Making Small Language Models Better Multi-task Learners with Mixture-of-Task-Adapters
This work addresses the problem of computational efficiency for deploying language models in domain-specific applications, though it is incremental as it builds on existing adapter-based methods.
The paper tackles the high computational cost of large language models by introducing ALTER, a system that uses Mixture-of-Task-Adapters on small language models (<1B parameters) to handle multiple NLP tasks simultaneously, achieving good performance in experiments.

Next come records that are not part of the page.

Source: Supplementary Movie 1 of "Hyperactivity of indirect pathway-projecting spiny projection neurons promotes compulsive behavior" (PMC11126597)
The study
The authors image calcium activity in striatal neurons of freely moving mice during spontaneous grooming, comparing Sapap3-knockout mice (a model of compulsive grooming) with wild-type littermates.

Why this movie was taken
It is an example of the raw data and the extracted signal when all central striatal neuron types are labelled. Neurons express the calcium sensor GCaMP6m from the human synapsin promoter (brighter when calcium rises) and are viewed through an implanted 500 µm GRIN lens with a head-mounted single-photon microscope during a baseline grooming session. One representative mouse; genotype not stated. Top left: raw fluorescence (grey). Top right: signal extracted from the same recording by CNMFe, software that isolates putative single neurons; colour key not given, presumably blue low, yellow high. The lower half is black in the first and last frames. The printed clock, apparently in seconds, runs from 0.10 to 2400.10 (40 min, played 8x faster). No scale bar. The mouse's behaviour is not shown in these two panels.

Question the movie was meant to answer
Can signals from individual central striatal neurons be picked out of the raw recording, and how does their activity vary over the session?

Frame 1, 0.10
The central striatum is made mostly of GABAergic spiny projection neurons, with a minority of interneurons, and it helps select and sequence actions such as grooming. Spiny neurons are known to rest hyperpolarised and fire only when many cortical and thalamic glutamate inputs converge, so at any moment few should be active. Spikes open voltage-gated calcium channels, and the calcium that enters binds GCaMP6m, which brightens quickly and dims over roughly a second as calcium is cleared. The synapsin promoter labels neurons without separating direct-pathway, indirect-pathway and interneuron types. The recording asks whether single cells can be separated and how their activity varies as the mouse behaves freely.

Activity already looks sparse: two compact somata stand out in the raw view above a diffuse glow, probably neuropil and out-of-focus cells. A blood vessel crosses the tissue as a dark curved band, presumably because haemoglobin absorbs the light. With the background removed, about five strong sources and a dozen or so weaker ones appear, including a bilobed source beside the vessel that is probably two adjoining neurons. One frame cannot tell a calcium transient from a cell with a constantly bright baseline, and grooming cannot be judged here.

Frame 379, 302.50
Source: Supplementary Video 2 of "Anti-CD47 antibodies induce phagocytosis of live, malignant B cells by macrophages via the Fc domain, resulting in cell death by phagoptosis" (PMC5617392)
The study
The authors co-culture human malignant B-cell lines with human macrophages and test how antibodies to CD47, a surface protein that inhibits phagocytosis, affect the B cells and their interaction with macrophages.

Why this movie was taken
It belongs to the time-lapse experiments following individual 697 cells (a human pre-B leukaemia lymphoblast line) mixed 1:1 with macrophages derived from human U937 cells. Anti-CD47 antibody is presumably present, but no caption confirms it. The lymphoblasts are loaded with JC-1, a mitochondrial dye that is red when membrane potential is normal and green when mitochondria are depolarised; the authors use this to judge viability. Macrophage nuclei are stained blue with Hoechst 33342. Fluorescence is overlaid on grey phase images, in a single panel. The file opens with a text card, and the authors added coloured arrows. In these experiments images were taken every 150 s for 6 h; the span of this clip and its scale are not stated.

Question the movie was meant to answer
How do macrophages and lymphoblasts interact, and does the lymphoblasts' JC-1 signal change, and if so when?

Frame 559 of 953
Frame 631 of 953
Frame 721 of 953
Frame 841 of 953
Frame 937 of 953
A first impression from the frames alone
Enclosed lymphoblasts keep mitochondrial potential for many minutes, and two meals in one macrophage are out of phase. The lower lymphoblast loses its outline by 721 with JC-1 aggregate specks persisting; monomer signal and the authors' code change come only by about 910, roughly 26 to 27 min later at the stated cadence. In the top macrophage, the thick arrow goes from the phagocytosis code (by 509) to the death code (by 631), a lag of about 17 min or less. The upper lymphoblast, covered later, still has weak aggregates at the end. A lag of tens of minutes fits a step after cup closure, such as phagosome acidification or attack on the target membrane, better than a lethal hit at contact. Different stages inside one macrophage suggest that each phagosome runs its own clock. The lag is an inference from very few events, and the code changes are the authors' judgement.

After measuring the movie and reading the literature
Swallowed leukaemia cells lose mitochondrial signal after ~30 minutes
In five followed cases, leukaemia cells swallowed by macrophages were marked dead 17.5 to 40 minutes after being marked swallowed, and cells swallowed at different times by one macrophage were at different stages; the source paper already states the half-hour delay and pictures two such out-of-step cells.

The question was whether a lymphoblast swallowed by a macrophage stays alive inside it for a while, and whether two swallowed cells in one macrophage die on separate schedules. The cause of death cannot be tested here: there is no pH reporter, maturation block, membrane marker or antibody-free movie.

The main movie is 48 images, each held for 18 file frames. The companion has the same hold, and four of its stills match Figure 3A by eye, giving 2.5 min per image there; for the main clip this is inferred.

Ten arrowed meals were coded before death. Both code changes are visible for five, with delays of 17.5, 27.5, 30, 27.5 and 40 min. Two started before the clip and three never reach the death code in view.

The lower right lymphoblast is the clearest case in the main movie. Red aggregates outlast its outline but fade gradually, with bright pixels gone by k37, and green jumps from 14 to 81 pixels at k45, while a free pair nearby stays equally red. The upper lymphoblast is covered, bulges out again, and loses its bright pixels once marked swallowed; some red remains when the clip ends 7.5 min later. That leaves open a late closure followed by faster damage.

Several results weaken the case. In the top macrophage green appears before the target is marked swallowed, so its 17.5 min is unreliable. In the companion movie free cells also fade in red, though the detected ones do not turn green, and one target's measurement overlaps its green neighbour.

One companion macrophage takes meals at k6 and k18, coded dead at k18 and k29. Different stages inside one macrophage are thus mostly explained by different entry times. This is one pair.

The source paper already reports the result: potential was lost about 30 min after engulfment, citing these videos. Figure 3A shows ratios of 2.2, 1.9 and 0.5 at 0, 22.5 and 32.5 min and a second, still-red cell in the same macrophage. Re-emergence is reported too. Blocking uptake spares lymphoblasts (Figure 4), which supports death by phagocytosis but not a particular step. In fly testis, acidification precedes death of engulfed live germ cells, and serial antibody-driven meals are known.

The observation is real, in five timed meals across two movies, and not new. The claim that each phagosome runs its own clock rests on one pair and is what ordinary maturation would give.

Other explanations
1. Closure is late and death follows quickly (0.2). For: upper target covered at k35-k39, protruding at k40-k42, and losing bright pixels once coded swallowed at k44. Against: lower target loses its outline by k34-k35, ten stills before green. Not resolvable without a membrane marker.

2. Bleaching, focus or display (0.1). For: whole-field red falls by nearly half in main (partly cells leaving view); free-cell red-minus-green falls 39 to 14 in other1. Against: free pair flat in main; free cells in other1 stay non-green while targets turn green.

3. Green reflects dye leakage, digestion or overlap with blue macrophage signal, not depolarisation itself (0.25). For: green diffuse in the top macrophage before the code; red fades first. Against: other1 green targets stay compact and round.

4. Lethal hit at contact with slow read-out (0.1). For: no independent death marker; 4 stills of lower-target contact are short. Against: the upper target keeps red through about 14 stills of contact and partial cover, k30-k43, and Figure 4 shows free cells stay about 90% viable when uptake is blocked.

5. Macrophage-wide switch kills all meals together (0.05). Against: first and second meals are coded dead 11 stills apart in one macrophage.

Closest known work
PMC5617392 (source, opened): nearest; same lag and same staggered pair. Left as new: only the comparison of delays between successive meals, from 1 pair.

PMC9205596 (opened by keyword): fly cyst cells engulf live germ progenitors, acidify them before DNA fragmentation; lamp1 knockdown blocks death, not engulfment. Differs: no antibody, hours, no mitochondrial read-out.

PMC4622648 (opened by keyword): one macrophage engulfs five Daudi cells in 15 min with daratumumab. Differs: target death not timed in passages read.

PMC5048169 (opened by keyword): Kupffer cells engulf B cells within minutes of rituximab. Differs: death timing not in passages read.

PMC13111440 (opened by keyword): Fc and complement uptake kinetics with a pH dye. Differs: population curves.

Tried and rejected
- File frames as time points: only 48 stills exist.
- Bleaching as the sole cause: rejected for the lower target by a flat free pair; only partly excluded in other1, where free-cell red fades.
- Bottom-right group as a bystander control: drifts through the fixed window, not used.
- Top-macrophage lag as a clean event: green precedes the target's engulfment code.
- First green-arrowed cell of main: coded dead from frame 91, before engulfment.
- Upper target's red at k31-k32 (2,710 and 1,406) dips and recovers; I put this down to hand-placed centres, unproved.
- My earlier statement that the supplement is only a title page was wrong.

Recently, Large Language Models (LLMs) have achieved amazing zero-shot learning performance over a variety of Natural Language Processing (NLP) tasks, especially for text generative tasks. Yet, the large size of LLMs often leads to the high computational cost of model training and online deployment. In our work, we present ALTER, a system that effectively builds the multi-tAsk Learners with mixTure-of-task-adaptERs upon small language models (with <1B parameters) to address multiple NLP tasks simultaneously, capturing the commonalities and differences between tasks, in order to support domain-specific applications. Specifically, in ALTER, we propose the Mixture-of-Task-Adapters (MTA) module as an extension to the transformer architecture for the underlying model to capture the intra-task and inter-task knowledge. A two-stage training method is further proposed to optimize the collaboration between adapters at a small computational cost. Experimental results over a mixture of NLP tasks show that our proposed MTA architecture and the two-stage training method achieve good performance. Based on ALTER, we have also produced MTA-equipped language models for various domains.